THE PROBLEM: Every line from the beginning of the records below up to the one holding "Why this movie was taken" should be quoted exactly; leave out the rest.

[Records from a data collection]
((

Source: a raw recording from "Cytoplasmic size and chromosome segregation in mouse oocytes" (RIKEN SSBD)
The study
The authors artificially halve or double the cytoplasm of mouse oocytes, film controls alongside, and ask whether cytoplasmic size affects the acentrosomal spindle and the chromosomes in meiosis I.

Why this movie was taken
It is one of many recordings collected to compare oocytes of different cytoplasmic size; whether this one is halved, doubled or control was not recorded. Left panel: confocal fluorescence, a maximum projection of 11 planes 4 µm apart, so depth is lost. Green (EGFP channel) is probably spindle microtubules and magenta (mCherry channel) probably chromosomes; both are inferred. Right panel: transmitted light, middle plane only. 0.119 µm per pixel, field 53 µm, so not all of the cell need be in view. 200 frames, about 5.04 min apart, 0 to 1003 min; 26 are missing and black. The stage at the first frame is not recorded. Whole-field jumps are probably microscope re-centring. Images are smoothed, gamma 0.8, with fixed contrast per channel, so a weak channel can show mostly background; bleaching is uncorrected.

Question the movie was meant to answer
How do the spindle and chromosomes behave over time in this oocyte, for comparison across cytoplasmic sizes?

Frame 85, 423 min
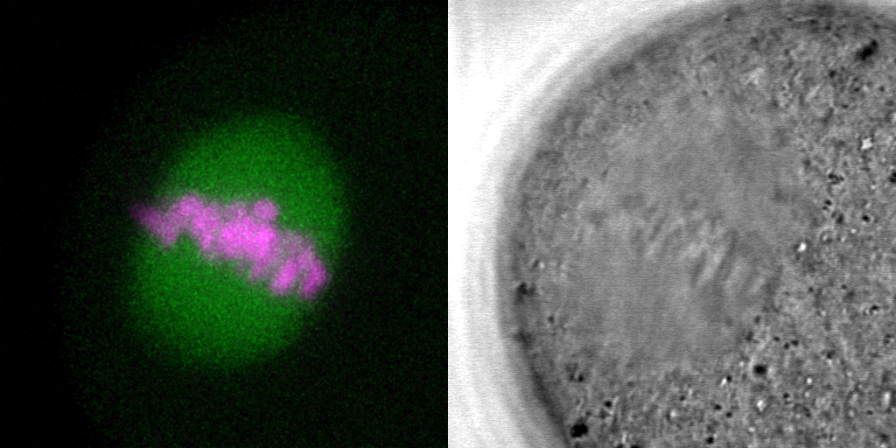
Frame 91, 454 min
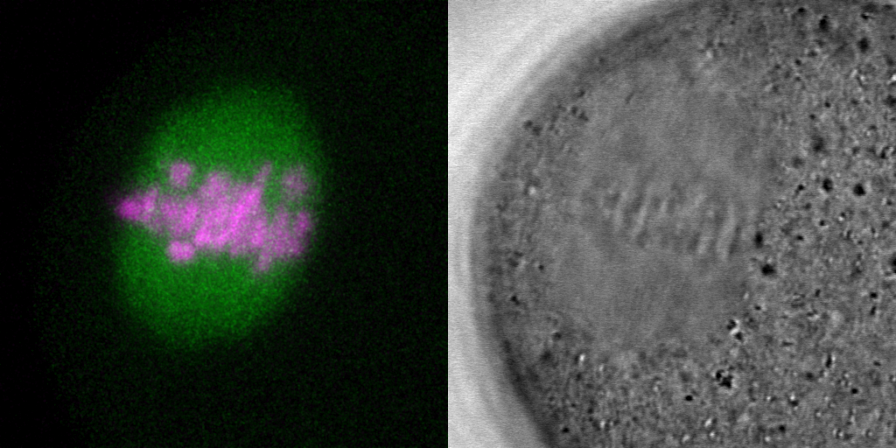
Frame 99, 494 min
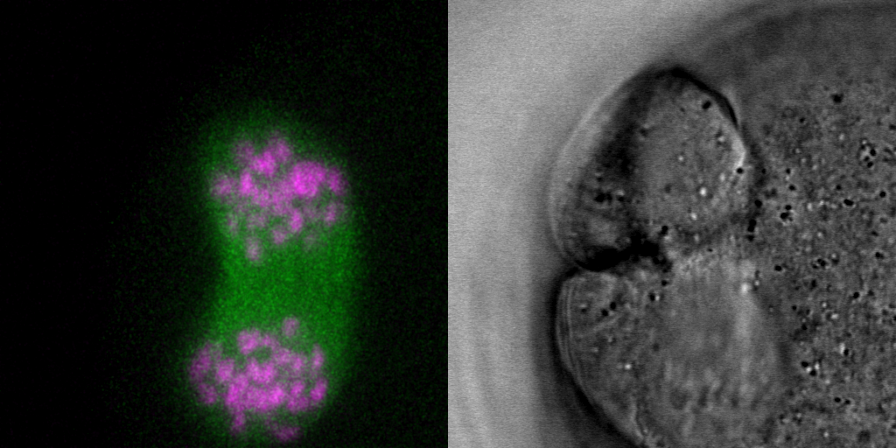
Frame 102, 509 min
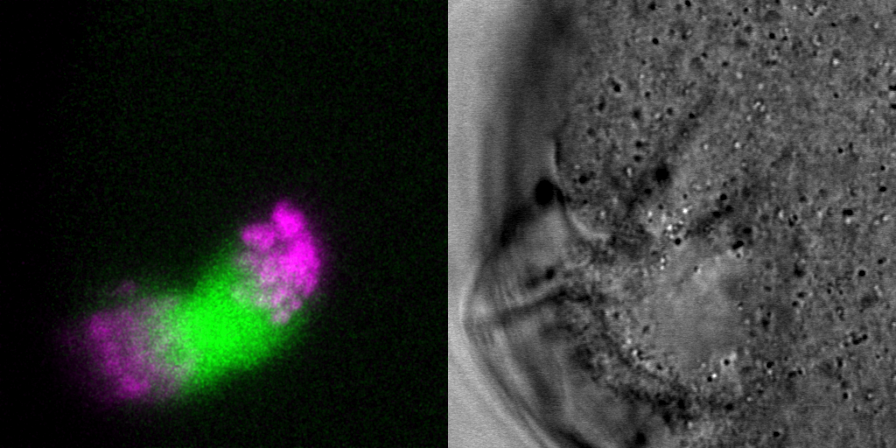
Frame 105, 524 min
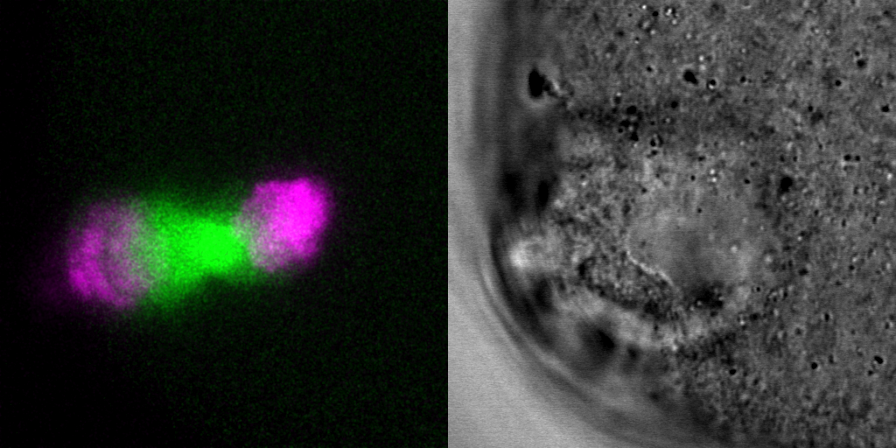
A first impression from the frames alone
The spindle turns slowly in the same sense in meiosis I and meiosis II, reversed only by the anaphase turn. Seen: between about 393 and 484 min the meiosis I belt swings roughly 60° in one sense. The new meiosis II spindle turns about 50° in that same sense at 595-620 min, then nearly half a circle at 650-937 min, while the adjacent cortex keeps its place. My rough estimate is about 0.6° per minute in both slow phases. The fast turn at 494-524 min runs the opposite way. Established: mouse eggs normally anchor the meiosis II spindle through polarised actin and cytoplasmic flow. Inference: a lasting circulating flow or cortical torque may turn a weakly anchored spindle across two divisions. In-plane rolling of the oocyte should also carry the spindle along the cortex, which is not seen. Three-dimensional rolling could still contribute, and an axis seen in projection can mislead. No earlier note compares the rotation sense across divisions.

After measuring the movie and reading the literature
Egg's second spindle slowly turns half a circle
In one mouse egg the second meiotic spindle swung through about 160 degrees in five hours and then stopped, but whether the spindle or the whole egg turned is not settled, and the only other readable egg turned the other way in the image.

What could not be tested comes first: from these projections I cannot tell a spindle swivelling in place from an egg rolling about the line through its spindle. The claim of one sense through two divisions fails in the only other egg readable in both.

After the first division a mouse egg builds a second spindle under its surface and waits. Actin and flow hold it close and parallel to the cortex (PMC8448345). The first reader proposed a lasting torque across both divisions.

The meiosis II turn is real in this egg. Outline and plate, fitted separately, turned 156° and 162° counter-clockwise over frames 130-187; all eleven five-frame steps agree, and the turn then stops. The spindle's direction from the fitted cell centre held near 160°, so simple rolling in the image plane fails.

The late meiosis I turn is there, but outline and plate give 37° and 68°, and part may be cell movement. It was absent in two of two readable sister eggs.

The link between them is weak. The turn at 595-620 min follows a brief swing the other way, though on a spindle still being rebuilt. An earlier reversal I had counted does not stand, because plate and outline disagree. In sister egg L1 the second spindle turned about 90° clockwise, at half the speed. Image sense depends on which side of the egg the spindle lies, so L1 does not disprove a handed cortex; but two agreeing episodes in one egg are an even chance.

I favour yaw beneath a sloping cortex, at about even odds. The plate looks thicker when the axis points to the visible edge, and thins again, as tipping in depth would give; rolling about the same line would do so too. Spindle length does not favour the model over a time trend, and evidence for off-equator imaging is mixed. Texture near the spindle hints, inconclusively, that some cytoplasm turns with it.

L1 is an uncertain second case. Its polar-body chromosomes did not follow the turn in the image plane, but their separation halved and the polar body came face-on, so rolling in depth probably contributed.

Projection could exaggerate the angle, but two readouts agree over a half-turn and the spindle never appears end-on. Five-minute frames hide flow; contrast scaling and re-centring cannot rotate an axis.

The source abstract does not report this; its full text was unread. PMC8448345 describes rotation after activation, with no predetermined direction. Ten searches found no measurement of slow turning during arrest. What remains is one clear turn, one doubtful companion, and no tested cause. Original z-stacks would decide it.

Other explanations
1. Lasting flow or cortical torque across both divisions (first reader), about 10%. For: same image sense late in meiosis I and in meiosis II of 1 egg. Against: brief opposite swing at frames 117-119, abrupt stop after 187, opposite image sense in L1 (1 of 1). Caveat: image sense flips if a spindle lies on the other side of its egg, so L1 does not disprove a handed cortex. Flow not measurable at 5-min spacing.
2. Whole-egg rolling, about 30%. Rolling in the image plane should carry the spindle round by 160° and does not; rim texture peaks at -0.75° per frame (bootstrap -2.5 to +1.25), not +3°, but the correlation is 0.10 at 0 and 0.08 at +3° and may reflect fixed shading. Rolling about the line through the spindle is open; the polar body is out of view by frame 130. In L1 the line joining two polar-body chromosome groups turned only from -20 to -13° (extreme -28°) while the spindle turned about 90°, but their separation fell from about 27 to 13 µm and the polar body came face-on, so rolling in depth, or polar-body reshaping, is likely there.
3. Short-lived local actin force or flow in meiosis II: a possible driver of yaw, not a competitor; untested.
4. Projection alone, about 10%: could exaggerate the angle; two readouts over a half-turn, never end-on, make it unlikely as sole cause.
5. Chance: two episodes agree in sense half the time.

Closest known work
Nearest opened: PMC8448345. Same: mouse metaphase II spindle kept close and parallel to the cortex, with streaming; rotation direction at anaphase II not predetermined; with a PLK1 inhibitor 10/35 spindles 'spin around the cell periphery'. Different: that rotation tips the spindle from parallel to perpendicular, or carries it round the periphery, after activation. Left as new, if the turn is the spindle's own: slow turning during arrest with place held. I read passages, not the whole paper.
PMC6063951 (opened): bivalent orientation on meiosis I spindles; not whole-spindle turning.
PMC11423871, PMC9993042, PMC6959240: abstracts or openings only; slow turning not mentioned.
The paper on Arp2/3-driven streaming was searched for by title and not returned.

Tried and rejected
Texture tracking outside the spindle, twice: correlations 0.01-0.06 in the cytoplasm, wide bootstrap intervals, so no decision on flow or rolling. Positive control: chromosomes peak at +3° per frame (r 0.92); transmitted texture inside the spindle peaks at +4 to +5° (bootstrap 1.5-8.0).
Sloping-plane model from spindle length: no better than a time trend. Off-equator test by green edge: negative.
Withdrawn from my first version: the frames 36-77 reversal (plate and steps disagree), and the statement that L1's turn was not rolling (polar-body separation halves).

))

THE ANSWER:
Source: a raw recording from "Cytoplasmic size and chromosome segregation in mouse oocytes" (RIKEN SSBD)
The study
The authors artificially halve or double the cytoplasm of mouse oocytes, film controls alongside, and ask whether cytoplasmic size affects the acentrosomal spindle and the chromosomes in meiosis I.

Why this movie was taken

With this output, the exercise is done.